2) We need to reform the structure of power prices away from being based on a single flat charge per kilowatt-hour irrespective of what time it is consumed, to a two-part tariff where consumers pay not just for the energy they consume, but also how much network capacity they use during peak periods (what Reeves calls a “demand charge”).
The two points above are highly interrelated. There is scope for networks to be exposed to greater competition. But at the same time for this to happen there needs to be a change in pricing electricity that provides a reward for those who can reduce the need for network capacity. How this reward is allocated should not be at the discretion of network businesses (which is the case presently).
As Reeves notes:
This is what we need to see in the network sector, with a transformation from the network sector seeing itself a one-way carrier of energy, to a platform to support generation, storage and demand management. Tariff reform – from energy-based usage charges to a demand based service charge – is an essential part of this response in redefining the nature of the service provided by the regulated network.
The problem, however, is that there is large room for tariff reform to be done poorly and in a way that rather than facilitating competition, actually inhibits it.

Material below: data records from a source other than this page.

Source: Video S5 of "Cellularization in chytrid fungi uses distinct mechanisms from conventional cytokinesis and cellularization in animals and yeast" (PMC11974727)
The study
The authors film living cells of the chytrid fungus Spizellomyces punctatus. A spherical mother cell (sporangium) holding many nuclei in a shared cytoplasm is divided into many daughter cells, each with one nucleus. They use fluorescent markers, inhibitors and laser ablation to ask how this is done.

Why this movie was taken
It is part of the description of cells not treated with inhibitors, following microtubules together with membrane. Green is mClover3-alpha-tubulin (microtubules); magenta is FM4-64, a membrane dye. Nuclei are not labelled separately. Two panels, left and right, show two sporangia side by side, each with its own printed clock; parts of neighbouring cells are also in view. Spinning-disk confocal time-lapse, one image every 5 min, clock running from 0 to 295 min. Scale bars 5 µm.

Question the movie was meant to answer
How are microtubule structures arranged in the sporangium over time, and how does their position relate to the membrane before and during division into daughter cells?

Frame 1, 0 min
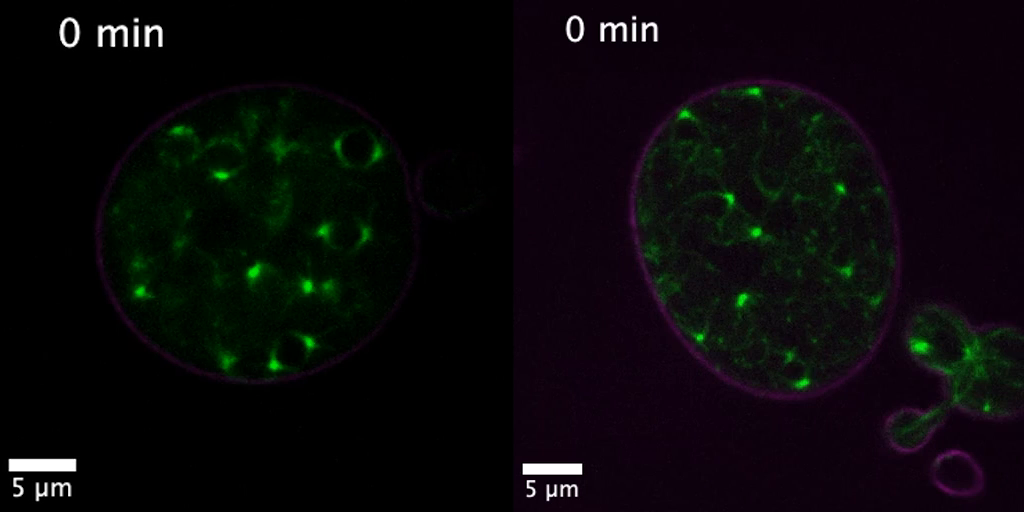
Each large sphere is a sporangium of *Spizellomyces*, a walled coenocyte whose many nuclei share one cytoplasm. In chytrids generally, nuclei multiply by rounds of mitosis without cytokinesis. The cytoplasm is then partitioned around them, and each daughter becomes a uninucleate zoospore whose centriole serves as the basal body of its flagellum. Tubulin here reports the microtubule-organising centres, presumably centrosomes, and the arrays they nucleate. FM4-64 reports the plasma membrane and any membrane derived from it. The experiment asks whether these centres take up positions relative to the membrane before cleavage, and whether furrows form in register with them.

Neither sporangium has begun dividing: FM4-64 outlines only the surface, with no internal partitions. The left sporangium is probably still in its nuclear division phase. Several round, tubulin-poor spaces about 3 µm wide, most likely nuclei, carry bright foci at opposite sides with microtubules hugging their margins, as expected when duplicated centrosomes have separated before spindle assembly. Several nuclei share this arrangement, hinting at synchrony. In the right sporangium most foci appear single, and long curved microtubules run through the cytoplasm, which fits interphase better, although one optical section can miss a partner. Foci lie both deep inside and near the surface, so the centres are not yet uniformly cortical.

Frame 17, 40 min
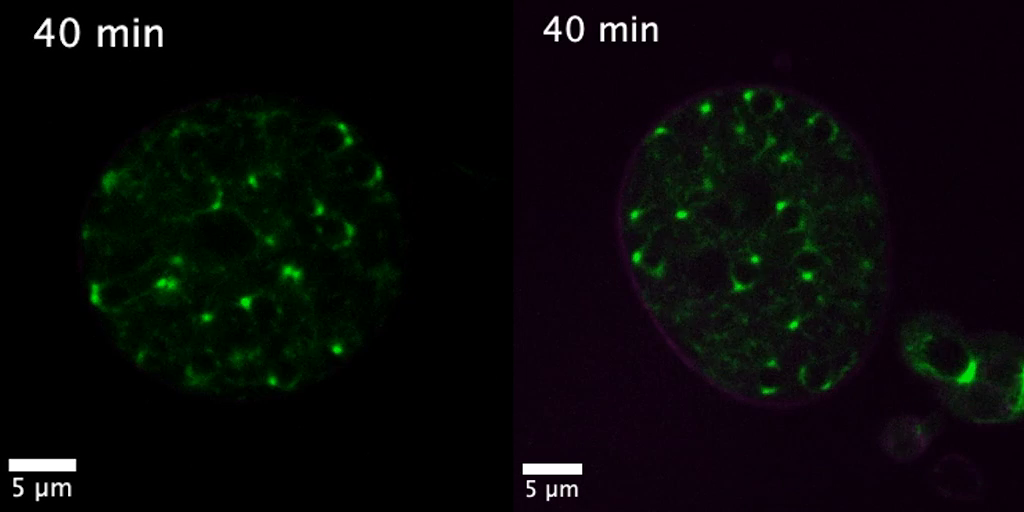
The left sporangium carried its nuclei through a synchronous mitosis, confirming that the paired foci at 0 min were spindle poles in the making. By 5 min the spaces between the foci had filled with compact, spindle-shaped bundles, about a dozen in this section, while cytoplasmic microtubules nearly vanished, probably because tubulin was redeployed into spindles. By 10 min the spindles were gone, and single foci again sent long microtubules through the undivided cytoplasm. Such synchrony suggests a shared cell-cycle signal. Foci then capped rounded nuclei, and by 40 min several are close doublets, probably centrosomes duplicating or separating for another round.

The right sporangium shows no spindles here. Its foci were mostly large and single at 10 min, several were close doublets at 15 min, and by 20 min they were smaller and more numerous, about 31 in the section against 23. Its centrosomes have therefore probably duplicated and separated, the step the left cell reaches at 40 min, and by 40 min some nuclei carry opposed foci. A mitosis hidden between two views cannot be excluded, since mitosis in this species takes less than 5 min (PMC7213984), but the doublets fit centrosome separation better.

FM4-64 reveals no internal membrane, so nuclear division remains uncoupled from cytokinesis.

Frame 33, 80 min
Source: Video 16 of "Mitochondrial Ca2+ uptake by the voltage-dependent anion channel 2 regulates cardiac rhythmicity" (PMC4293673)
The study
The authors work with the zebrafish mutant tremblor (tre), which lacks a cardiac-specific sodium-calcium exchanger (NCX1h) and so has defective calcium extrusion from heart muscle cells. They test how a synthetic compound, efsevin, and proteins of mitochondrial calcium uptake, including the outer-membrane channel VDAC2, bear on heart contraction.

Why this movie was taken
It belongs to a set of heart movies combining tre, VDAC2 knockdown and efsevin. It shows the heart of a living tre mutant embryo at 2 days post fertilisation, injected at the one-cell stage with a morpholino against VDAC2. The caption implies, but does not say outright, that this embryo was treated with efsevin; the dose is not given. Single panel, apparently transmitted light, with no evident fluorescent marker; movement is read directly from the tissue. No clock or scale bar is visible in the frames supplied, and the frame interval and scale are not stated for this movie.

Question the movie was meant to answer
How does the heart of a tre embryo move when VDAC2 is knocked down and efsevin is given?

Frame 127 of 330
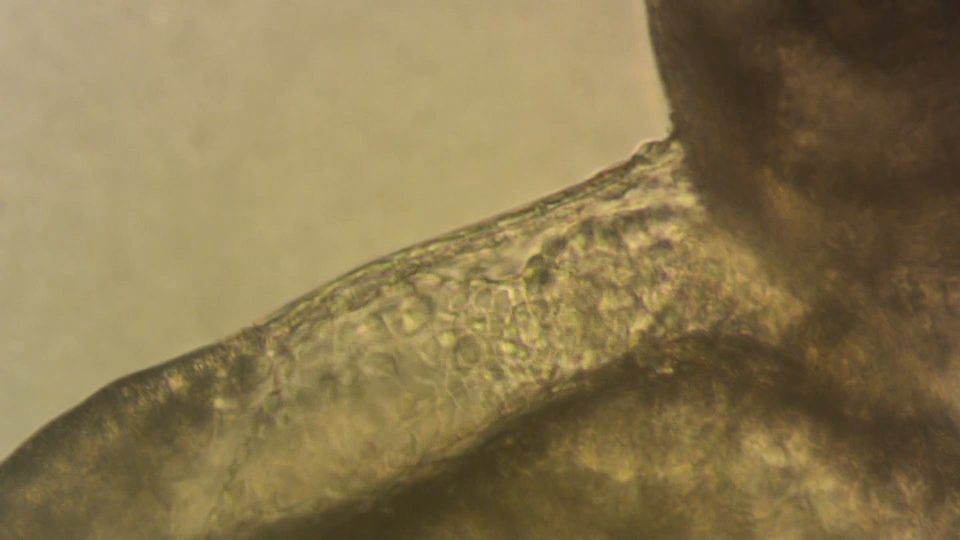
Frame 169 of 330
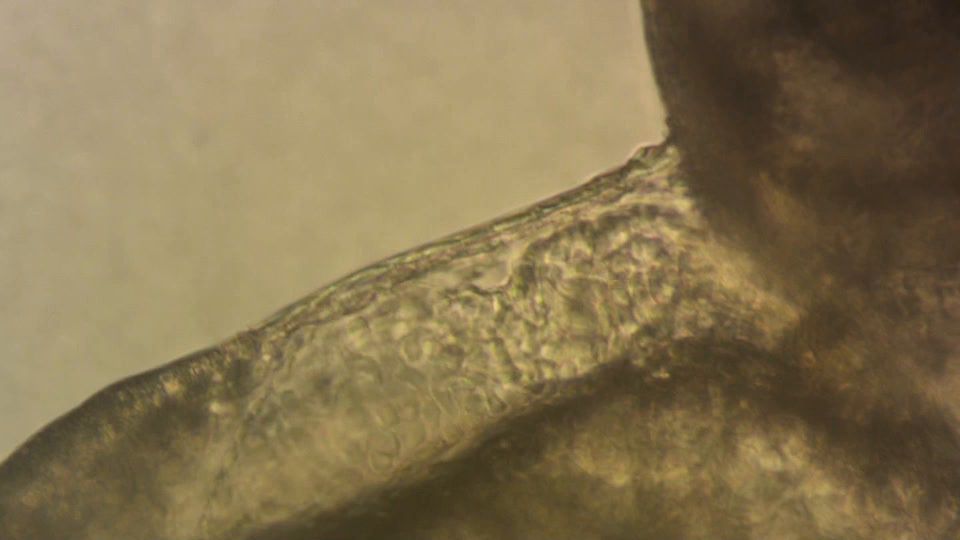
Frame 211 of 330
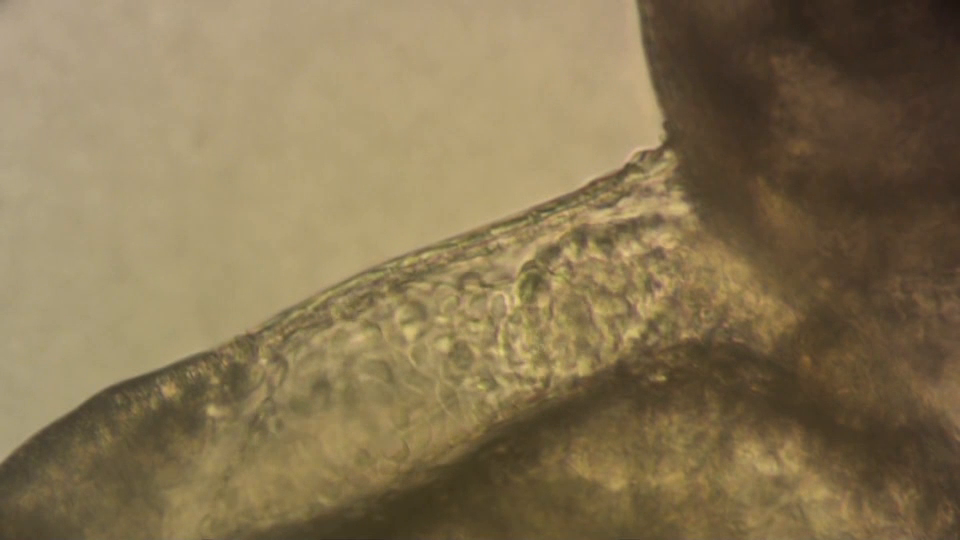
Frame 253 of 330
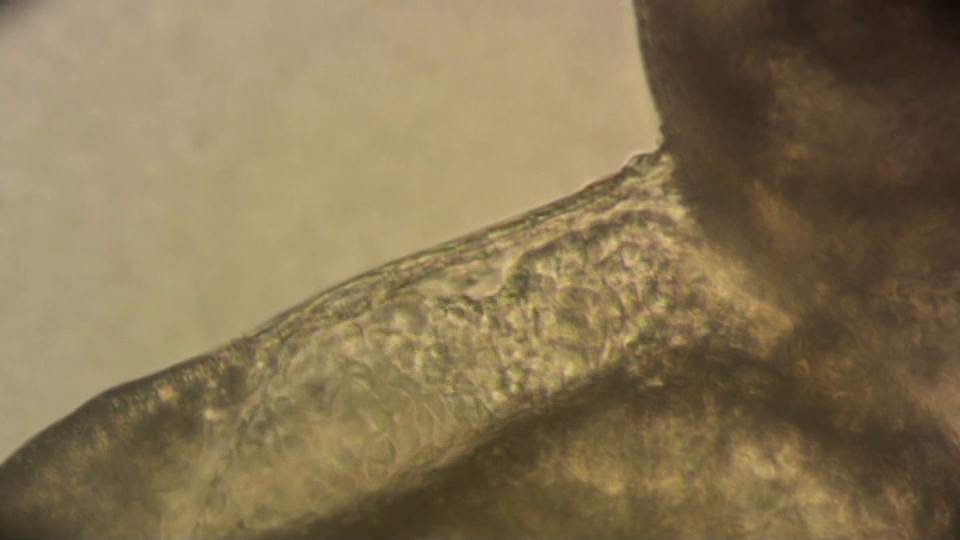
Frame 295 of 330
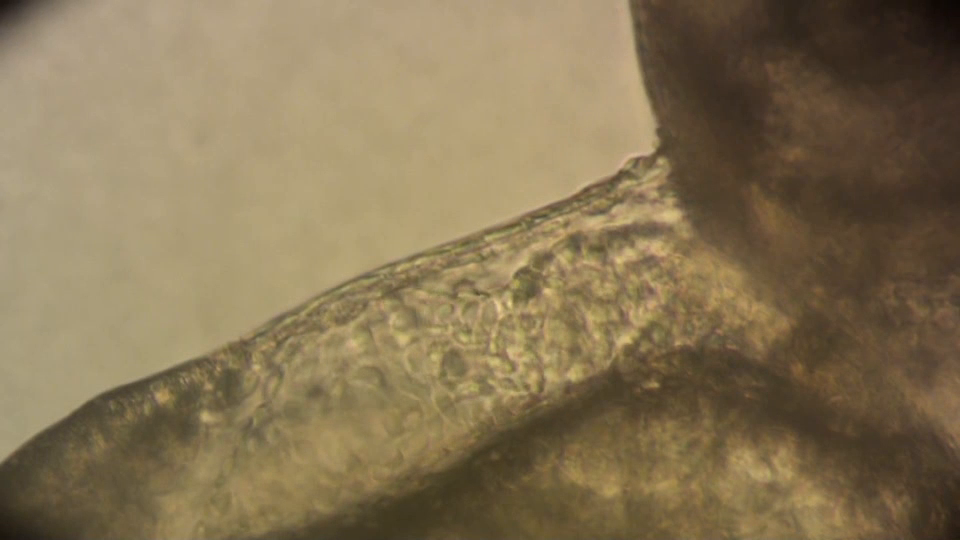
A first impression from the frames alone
The head-side wall turns scalloped after it has shortened, possibly marking relaxation without filling. Seen: just after the inward snap the outer wall is a fairly smooth dark band (frames 104, 189, 273). Regular bumps appear along it later (about frames 123-151, 207-236 and 301-320) while it is still mostly drawn in, and they fade when it swells before the next beat (frames 169, 253). Inference: a contracting wall under tension may stay smooth, whereas relaxed cardiomyocytes that have not been stretched may round up and protrude. If so, relaxation starts well before the wall moves outward, and the long drawn-in phase owes more to poor filling than to slow calcium clearance without NCX1h. A change of focal plane is the main alternative.

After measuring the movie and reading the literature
Heart wall turns bumpy before fully re-expanding
In one slowly beating mutant fish heart, cell-sized light and dark bumps appeared along the wall early in its outward return in 4 of 4 beats, but the tissue also came into sharper view at that moment, so the movie cannot say whether the muscle had relaxed before it refilled.

What cannot be decided comes first. The movie holds one embryo, one focal plane and four beats, with no calcium, tension, volume or depth. The claim that cells have relaxed before they refill, and that filling rather than calcium clearance limits the beat, is therefore untested.

What is seen is real. After correcting a rigid drift, I traced the wall and measured cell-scale brightness along it. In 4 of 4 beats this texture rises after the inward snap, two- to fourfold in the proximal half and 1.45- to 3-fold at the head end, against at most 1.44-fold in skin and neighbouring tissue. The pattern returns to the same places each beat (0.93-0.97). Only the proximal part shows a true ripple of the outline. At the head end it is texture within the band, and it does not clearly fade on swelling, contrary to the description.

Timing partly favours the first reader. The wall is not one piece: the proximal part starts back out soon after its inward peak, while the head end stays in. At the head end the bumps peak when only 5-22% of the excursion is recovered, in 4 of 4 beats. Over the proximal and middle wall they peak at 72-76% recovery. I first concluded that movement leads the bumps, but that compared unequal thresholds. At matched thresholds bumps are later than the wall in 0 of 4 beats; in the outermost layer they lead by 0-4 frames at the low thresholds.

The main objection is optical. The wall's edge and deeper heart texture sharpen at the same time, in 4 of 4 beats, so the heart may be returning to the focal plane, or a thick contracted wall may be thinning so that its cells separate in projection. Focus alone does not explain the proximal fade: swollen, the edge is sharper still and the bumps are gone. I favour reduced overlap plus some focus change, followed by stretch, as inference.

None of the four other movies opened could be measured in the same way. By eye, texture also appears on expansion in wild type with the VDAC2 morpholino, so nothing here marks the mutant.

In the passages and figures I viewed, including Fig 4E for this experiment, the source paper does not report it. The nearest paper opened describes wall-layer thickening in systole and elastic re-expansion in embryonic hearts. Membrane and calcium reporters imaged in several planes would decide it. Interest is low.

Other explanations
1. Pure movement through a fixed focal plane, no shape change: about 20%. For: edge and deep texture sharpen with the bumps in 4 of 4 beats. Against: the proximal fade, where bump strength correlates -0.88 and -0.81 with edge sharpness in beats 1 and 2 (-0.33 and 0.79 in beats 3 and 4; beat 4 is cut off by the end of the movie).
2. First reader: relaxed but unfilled cells round up before the wall moves out: about 15%. For: the head end is only 5-22% recovered at its bump peak in 4 of 4 beats, and bumps slightly lead the wall elsewhere. Against: concurrent sharpening, no head-end outline scallop, no clear head-end fade on swelling. The step to 'poor filling rather than slow calcium clearance' has no measurement behind it.
3. Microscope refocus, drift, compression or motion blur: about 2%. Control tissue changes by at most 1.44-fold; the nearly still drawn-in wall at frames 107-116 shows no bumps.
4. Disordered cell-by-cell contraction: about 3%. The pattern repeats from beat to beat (0.93-0.97).

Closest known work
Nearest, PMC6463132 (opened at passages): in tubular embryonic hearts the jelly layer thickens in systole and thins in diastole, and elastic recoil can re-expand even blood-emptied hearts. Same: reshaping of wall layers within a beat, and re-expansion that need not depend on filling. Differs: mostly chick, about jelly, no scalloped myocardial cells in the passages read. What is left as new is only the timed appearance of cell-scale texture in this one mutant heart.
PMC2291041 (opened at passages): brightfield edge detection of ventricular wall velocity in wild type at 2-5 dpf; no cell texture.
PMC8771564 (opened at passages): calcium and contraction measured together in larvae; a prolonged relaxation phase with caffeine. This is the kind of measurement needed; no NCX mutant or wall texture in the passages read.
PMC13106787 (title and opening only): cardiomyocyte shape in chamber curvatures over development, not within a beat.

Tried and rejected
My own earlier conclusion, that relaxation movement comes before the bumps, was rejected: it compared unequal thresholds, and the matched test reversed it. My earlier statement that the head end shows the change only in its outermost pixels was also dropped: with the peak sought after the snap it appears in all three depth windows. Phase correlation of a corner gave a false shift, replaced by template tracking. The first edge script failed and was rewritten. Whole-wall edge roughness was rejected because a tracker step dominates it. Early-to-bump profile matches (0.44-0.75) lay at the search limit and are not used. The 14.2-frame period of movie 15 was not pursued. Tests that cannot be run here: calcium, tension, chamber volume, three-dimensional shape.

If we are going to start charging customers large amounts of money for demand they place on the network during peak periods, we should also provide them with large rewards for relieving demand on the network during peak periods where they offset the demand of their neighbours via power exports. The debate so far seems to have completely ignored this fundamental counter-requirement for rewarding power exports.
If I install a battery system it can certainly offset my own demand for power throughput and load on the transformer during peak periods. This would be encouraged by charging me (or power retailers more generally) a network peak-demand charge. That’s good and represents progress over the current state.
But I might not be at home during the peak period and that battery system could do exactly the same job in relieving load on the transformer by being drawn upon by my neighbour via my battery exporting to the grid. Yet under the present regime government energy officials seem to think I’m only entitled to be paid the same price for my exported power as generators a hundred kilometres away from my neighbour, who would put load on the network transformer before reaching my neighbour.
In addition, there is no reason why someone who isn’t a power customer couldn’t also install battery systems or some other power supply downstream of the transformer that is capable of exporting power to the grid during peak periods. Why shouldn’t they get paid a price for relieving network capacity approximating the charge a customer is forced to pay for consuming that network capacity?
Presently if I want to get paid more than the wholesale value of electricity then I have to negotiate with the monopoly network business for a payment which is almost entirely at their discretion and subject to a set of rules that they get to define, based on information that I don’t have access to.
Why does a monopoly provider get to decide whether or not I’m allowed to compete with them?